[Extracted records]
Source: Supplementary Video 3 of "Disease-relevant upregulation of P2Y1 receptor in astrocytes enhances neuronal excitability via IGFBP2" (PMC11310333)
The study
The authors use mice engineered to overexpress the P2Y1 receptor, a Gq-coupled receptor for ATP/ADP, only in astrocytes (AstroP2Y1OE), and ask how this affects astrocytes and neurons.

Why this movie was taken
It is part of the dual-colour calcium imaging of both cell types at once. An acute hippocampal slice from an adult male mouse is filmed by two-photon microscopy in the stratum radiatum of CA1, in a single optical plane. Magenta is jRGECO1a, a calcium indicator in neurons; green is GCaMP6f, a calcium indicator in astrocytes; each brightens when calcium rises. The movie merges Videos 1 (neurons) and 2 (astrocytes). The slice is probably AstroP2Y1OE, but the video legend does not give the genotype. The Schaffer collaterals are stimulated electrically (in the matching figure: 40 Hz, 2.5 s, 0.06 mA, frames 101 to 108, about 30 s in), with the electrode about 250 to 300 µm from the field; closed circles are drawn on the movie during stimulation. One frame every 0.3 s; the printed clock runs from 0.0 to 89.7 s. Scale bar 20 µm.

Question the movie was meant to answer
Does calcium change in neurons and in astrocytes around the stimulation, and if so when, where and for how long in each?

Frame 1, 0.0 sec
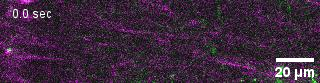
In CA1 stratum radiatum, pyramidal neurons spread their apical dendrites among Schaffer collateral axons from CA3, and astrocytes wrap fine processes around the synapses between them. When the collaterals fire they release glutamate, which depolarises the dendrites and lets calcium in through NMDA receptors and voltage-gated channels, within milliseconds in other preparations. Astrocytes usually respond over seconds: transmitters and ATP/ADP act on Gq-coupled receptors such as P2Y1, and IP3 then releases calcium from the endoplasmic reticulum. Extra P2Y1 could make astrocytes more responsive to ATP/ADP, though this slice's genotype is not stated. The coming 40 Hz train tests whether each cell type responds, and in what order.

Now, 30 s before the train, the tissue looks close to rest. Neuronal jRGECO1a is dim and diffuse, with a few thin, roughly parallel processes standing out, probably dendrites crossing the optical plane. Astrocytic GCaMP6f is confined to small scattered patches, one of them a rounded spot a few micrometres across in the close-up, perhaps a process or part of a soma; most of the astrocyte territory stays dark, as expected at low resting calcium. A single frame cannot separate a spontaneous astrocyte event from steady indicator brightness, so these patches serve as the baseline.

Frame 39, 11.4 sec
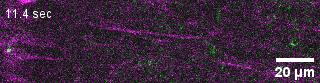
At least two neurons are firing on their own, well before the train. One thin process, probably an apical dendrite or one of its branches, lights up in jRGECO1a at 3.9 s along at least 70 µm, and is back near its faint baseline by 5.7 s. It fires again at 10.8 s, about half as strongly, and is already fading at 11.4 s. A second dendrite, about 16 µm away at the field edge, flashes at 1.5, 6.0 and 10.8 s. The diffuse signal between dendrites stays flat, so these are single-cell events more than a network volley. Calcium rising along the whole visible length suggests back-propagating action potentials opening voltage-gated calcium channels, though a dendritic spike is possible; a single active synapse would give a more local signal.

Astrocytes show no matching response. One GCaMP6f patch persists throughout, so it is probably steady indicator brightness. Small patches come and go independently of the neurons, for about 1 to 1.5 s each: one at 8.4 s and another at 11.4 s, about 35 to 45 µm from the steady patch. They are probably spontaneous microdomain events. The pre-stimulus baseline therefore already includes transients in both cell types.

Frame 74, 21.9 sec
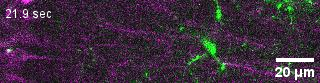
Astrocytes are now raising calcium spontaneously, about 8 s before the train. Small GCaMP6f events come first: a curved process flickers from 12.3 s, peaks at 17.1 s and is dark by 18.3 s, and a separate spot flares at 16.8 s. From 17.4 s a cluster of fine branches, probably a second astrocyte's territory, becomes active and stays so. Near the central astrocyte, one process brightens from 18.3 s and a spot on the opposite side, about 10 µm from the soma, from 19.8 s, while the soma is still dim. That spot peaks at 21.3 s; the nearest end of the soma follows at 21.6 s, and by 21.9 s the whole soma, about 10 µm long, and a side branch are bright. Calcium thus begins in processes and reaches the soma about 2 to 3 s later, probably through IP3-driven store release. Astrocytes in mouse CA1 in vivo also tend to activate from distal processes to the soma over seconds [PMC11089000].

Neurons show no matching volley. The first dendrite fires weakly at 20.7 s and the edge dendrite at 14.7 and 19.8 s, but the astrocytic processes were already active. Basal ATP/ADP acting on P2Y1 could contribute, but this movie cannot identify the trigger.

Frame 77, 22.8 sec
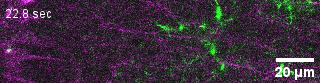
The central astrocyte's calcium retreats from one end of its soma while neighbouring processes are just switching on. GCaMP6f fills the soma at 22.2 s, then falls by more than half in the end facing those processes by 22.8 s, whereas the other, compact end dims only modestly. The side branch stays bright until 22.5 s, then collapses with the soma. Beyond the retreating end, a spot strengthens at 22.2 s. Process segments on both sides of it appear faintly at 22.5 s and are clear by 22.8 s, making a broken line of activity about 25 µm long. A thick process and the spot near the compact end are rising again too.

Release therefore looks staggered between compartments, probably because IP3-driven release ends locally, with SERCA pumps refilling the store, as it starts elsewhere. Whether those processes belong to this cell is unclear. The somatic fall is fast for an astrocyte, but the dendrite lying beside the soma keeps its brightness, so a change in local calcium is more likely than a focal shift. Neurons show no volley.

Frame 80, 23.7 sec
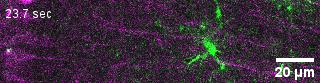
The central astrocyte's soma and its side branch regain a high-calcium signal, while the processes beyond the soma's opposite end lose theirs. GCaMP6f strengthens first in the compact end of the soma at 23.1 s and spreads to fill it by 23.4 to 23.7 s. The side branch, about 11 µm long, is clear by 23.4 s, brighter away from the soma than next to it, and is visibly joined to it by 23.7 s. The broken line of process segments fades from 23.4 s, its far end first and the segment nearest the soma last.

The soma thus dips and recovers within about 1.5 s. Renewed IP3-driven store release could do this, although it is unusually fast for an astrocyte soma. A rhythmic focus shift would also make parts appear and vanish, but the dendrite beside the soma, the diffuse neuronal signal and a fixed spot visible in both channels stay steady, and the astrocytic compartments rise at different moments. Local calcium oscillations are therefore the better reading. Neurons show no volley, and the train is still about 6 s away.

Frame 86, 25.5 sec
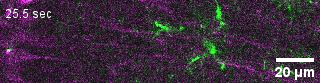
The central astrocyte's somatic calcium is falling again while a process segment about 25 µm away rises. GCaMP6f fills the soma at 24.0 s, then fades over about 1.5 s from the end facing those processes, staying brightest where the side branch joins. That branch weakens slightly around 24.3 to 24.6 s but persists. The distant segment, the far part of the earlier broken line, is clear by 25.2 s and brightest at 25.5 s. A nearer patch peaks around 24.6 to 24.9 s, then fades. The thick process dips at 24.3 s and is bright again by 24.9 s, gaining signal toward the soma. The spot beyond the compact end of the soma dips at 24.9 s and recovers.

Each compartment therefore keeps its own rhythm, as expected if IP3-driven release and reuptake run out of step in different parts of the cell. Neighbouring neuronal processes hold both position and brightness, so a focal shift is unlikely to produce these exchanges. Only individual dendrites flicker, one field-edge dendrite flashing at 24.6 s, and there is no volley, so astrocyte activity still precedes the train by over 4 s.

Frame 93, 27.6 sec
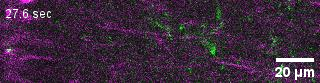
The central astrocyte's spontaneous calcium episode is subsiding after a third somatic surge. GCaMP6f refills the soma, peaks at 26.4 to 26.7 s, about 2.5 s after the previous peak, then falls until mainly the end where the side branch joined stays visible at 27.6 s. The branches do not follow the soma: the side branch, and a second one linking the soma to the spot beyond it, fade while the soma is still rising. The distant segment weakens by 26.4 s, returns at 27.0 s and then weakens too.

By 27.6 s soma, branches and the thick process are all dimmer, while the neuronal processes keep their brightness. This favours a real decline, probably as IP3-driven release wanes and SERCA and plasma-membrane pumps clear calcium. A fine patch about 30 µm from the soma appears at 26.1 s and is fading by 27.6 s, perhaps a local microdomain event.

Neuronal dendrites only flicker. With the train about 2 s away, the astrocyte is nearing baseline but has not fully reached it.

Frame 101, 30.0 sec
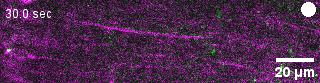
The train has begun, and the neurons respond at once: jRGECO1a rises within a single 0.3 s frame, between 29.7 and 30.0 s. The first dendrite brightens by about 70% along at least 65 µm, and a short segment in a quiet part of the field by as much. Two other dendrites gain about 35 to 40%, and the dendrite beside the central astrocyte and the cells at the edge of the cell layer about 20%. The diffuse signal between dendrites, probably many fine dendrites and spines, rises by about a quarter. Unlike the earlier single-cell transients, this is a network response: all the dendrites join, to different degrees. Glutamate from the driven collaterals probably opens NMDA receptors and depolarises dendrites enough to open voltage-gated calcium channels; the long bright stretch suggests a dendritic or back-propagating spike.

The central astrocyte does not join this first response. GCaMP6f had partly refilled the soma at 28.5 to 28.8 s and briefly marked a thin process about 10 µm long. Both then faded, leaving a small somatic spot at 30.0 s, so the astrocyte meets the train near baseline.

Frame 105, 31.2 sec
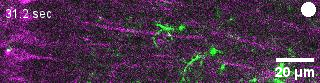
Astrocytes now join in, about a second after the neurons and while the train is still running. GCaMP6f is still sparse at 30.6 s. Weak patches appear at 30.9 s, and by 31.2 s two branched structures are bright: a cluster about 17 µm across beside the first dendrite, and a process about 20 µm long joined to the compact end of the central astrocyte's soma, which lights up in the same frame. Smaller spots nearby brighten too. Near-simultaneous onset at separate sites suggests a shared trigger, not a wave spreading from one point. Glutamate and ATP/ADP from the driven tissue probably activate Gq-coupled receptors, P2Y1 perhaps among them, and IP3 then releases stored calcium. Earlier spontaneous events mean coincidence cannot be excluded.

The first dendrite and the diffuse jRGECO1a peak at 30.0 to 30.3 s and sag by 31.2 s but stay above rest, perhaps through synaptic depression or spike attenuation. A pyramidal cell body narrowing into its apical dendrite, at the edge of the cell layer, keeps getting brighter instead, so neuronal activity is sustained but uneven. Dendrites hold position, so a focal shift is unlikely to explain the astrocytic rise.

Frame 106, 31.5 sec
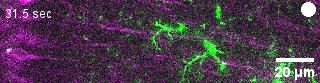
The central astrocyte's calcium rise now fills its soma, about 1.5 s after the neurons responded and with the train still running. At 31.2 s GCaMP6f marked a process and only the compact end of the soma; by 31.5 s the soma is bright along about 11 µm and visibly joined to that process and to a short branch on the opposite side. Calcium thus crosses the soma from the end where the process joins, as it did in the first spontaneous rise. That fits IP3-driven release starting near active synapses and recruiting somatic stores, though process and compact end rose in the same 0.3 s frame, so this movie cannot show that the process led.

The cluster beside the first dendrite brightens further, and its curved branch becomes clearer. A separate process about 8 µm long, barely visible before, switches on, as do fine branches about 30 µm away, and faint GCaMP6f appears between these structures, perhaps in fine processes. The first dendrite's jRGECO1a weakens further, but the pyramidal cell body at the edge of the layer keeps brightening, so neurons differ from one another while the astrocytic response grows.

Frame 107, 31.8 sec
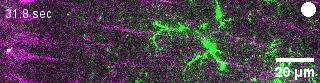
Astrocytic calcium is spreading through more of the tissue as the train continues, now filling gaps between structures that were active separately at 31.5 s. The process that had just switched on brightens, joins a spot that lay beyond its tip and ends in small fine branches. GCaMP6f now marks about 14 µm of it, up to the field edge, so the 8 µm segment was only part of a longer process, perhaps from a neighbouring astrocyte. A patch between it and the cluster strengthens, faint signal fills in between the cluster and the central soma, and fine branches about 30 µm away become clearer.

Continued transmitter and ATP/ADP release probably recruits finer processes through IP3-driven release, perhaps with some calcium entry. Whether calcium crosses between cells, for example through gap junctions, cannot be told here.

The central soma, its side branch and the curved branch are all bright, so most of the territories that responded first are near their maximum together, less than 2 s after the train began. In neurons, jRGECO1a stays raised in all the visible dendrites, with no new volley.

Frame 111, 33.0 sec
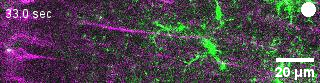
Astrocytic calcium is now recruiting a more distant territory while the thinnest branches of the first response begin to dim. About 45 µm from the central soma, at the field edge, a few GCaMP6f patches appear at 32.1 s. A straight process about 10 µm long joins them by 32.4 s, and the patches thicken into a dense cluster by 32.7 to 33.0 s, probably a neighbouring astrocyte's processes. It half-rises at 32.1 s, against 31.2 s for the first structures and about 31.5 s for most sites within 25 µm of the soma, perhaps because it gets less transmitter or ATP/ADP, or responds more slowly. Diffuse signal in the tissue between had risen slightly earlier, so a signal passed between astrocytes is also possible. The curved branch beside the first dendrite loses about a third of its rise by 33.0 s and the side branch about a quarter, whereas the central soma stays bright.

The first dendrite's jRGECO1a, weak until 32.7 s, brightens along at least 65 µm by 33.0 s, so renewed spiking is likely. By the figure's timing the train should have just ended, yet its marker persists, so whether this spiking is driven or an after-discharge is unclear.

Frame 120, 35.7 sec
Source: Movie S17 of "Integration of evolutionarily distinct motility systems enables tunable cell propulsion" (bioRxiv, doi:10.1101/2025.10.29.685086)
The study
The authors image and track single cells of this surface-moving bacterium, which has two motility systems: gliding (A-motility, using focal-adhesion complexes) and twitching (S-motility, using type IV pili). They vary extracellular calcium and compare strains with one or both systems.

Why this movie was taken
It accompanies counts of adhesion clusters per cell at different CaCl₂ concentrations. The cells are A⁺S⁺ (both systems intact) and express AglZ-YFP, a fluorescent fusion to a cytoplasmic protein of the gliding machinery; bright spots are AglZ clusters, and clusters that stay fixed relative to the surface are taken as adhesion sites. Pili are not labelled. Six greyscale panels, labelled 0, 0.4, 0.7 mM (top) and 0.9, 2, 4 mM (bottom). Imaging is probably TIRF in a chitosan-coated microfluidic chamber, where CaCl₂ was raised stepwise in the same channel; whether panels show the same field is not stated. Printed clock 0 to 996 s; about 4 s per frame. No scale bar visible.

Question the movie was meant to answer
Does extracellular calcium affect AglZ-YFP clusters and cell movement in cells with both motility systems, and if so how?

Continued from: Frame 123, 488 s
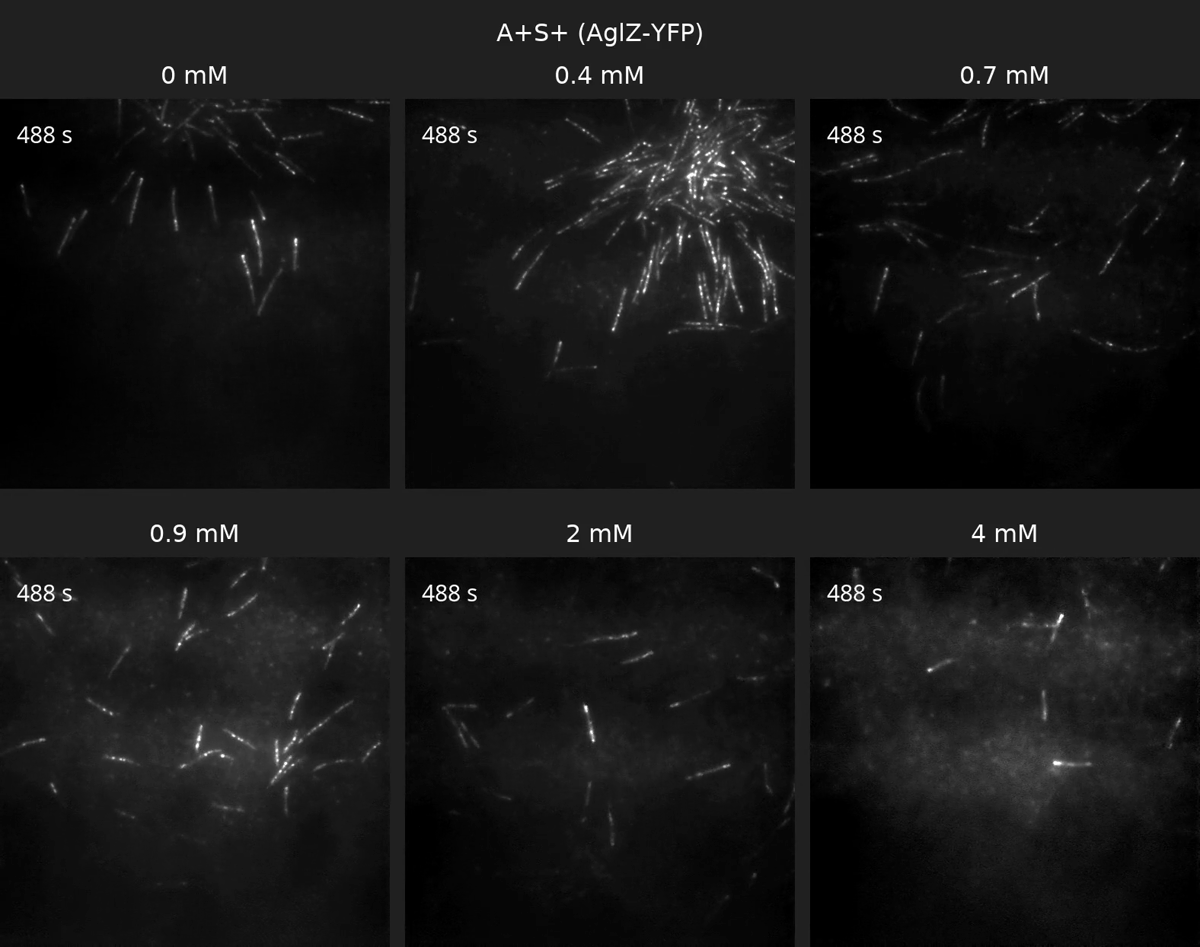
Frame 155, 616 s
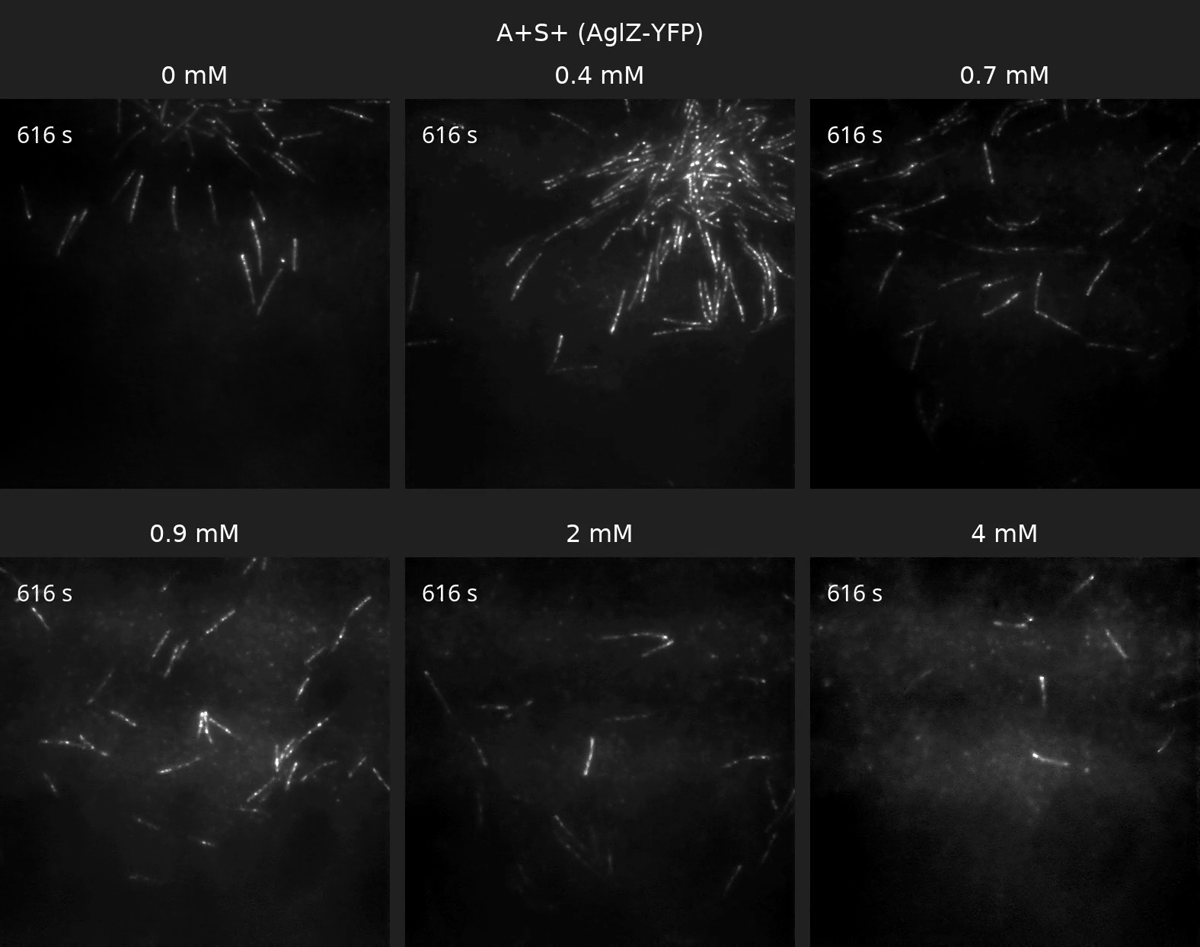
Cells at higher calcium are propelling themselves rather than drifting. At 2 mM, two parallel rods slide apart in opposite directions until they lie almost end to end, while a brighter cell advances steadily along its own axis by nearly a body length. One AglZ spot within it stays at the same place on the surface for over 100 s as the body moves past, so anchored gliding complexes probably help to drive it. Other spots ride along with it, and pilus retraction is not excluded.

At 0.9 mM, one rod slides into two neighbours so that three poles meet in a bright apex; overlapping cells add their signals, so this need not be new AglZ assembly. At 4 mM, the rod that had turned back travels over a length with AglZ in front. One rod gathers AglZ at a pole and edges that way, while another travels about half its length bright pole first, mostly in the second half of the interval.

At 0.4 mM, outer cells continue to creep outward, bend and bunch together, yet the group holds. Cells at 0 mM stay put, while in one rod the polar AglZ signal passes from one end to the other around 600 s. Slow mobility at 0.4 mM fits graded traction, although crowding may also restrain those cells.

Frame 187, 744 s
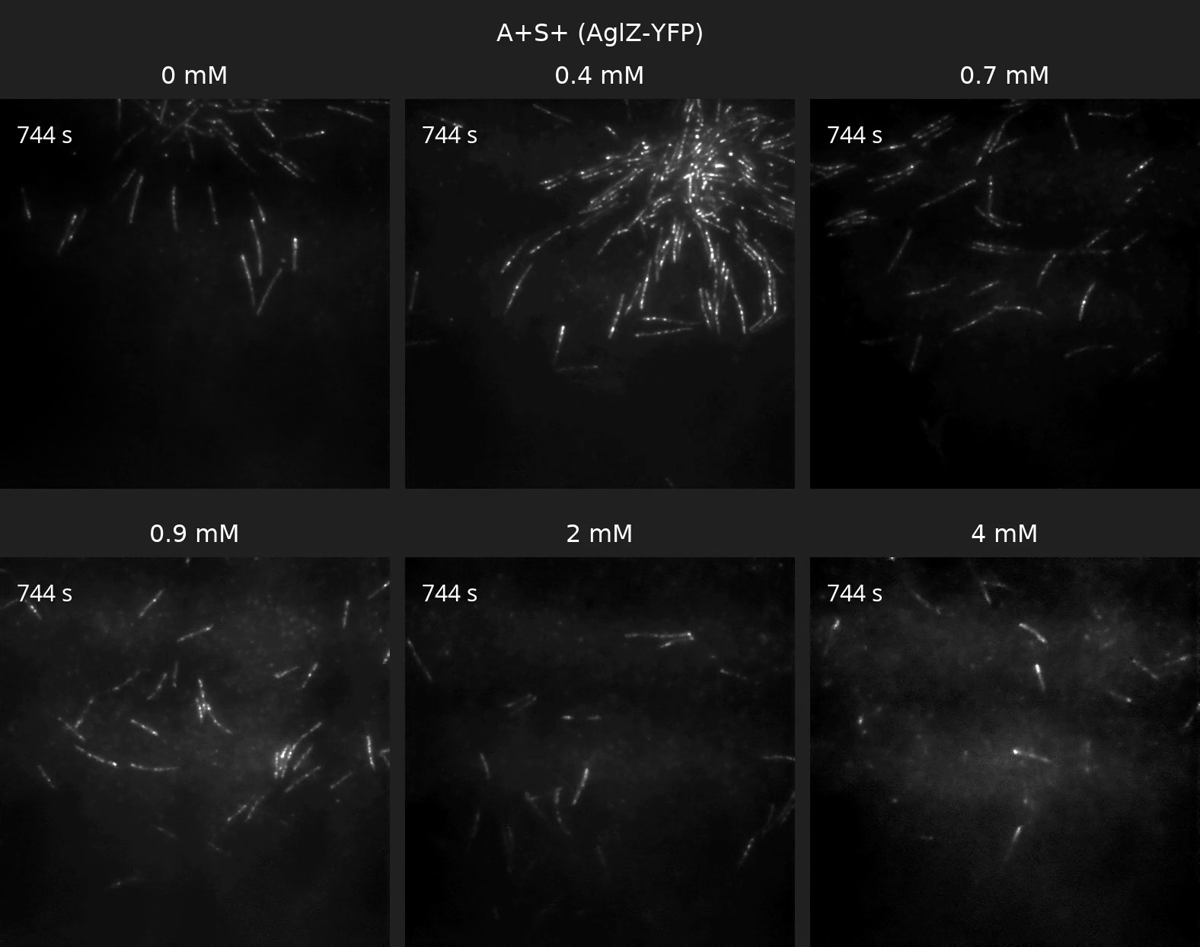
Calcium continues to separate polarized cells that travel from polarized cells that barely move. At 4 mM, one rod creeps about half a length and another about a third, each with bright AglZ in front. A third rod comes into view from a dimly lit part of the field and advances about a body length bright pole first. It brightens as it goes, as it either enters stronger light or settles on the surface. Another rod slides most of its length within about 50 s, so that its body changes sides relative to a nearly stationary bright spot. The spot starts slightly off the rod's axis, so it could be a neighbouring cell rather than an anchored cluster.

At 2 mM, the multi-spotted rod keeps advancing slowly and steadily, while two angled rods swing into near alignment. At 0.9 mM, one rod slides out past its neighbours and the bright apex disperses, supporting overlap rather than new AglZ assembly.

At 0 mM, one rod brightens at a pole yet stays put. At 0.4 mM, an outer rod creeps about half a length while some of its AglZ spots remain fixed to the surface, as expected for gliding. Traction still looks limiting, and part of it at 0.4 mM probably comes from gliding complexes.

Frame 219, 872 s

### Work order
Starting at the line that has "Source: Movie S17" and ending at the line that has "Continued from: Frame 123, 488 s", please write out the lines above exactly, leaving out all others.

### Result
Source: Movie S17 of "Integration of evolutionarily distinct motility systems enables tunable cell propulsion" (bioRxiv, doi:10.1101/2025.10.29.685086)
The study
The authors image and track single cells of this surface-moving bacterium, which has two motility systems: gliding (A-motility, using focal-adhesion complexes) and twitching (S-motility, using type IV pili). They vary extracellular calcium and compare strains with one or both systems.

Why this movie was taken
It accompanies counts of adhesion clusters per cell at different CaCl₂ concentrations. The cells are A⁺S⁺ (both systems intact) and express AglZ-YFP, a fluorescent fusion to a cytoplasmic protein of the gliding machinery; bright spots are AglZ clusters, and clusters that stay fixed relative to the surface are taken as adhesion sites. Pili are not labelled. Six greyscale panels, labelled 0, 0.4, 0.7 mM (top) and 0.9, 2, 4 mM (bottom). Imaging is probably TIRF in a chitosan-coated microfluidic chamber, where CaCl₂ was raised stepwise in the same channel; whether panels show the same field is not stated. Printed clock 0 to 996 s; about 4 s per frame. No scale bar visible.

Question the movie was meant to answer
Does extracellular calcium affect AglZ-YFP clusters and cell movement in cells with both motility systems, and if so how?

Continued from: Frame 123, 488 s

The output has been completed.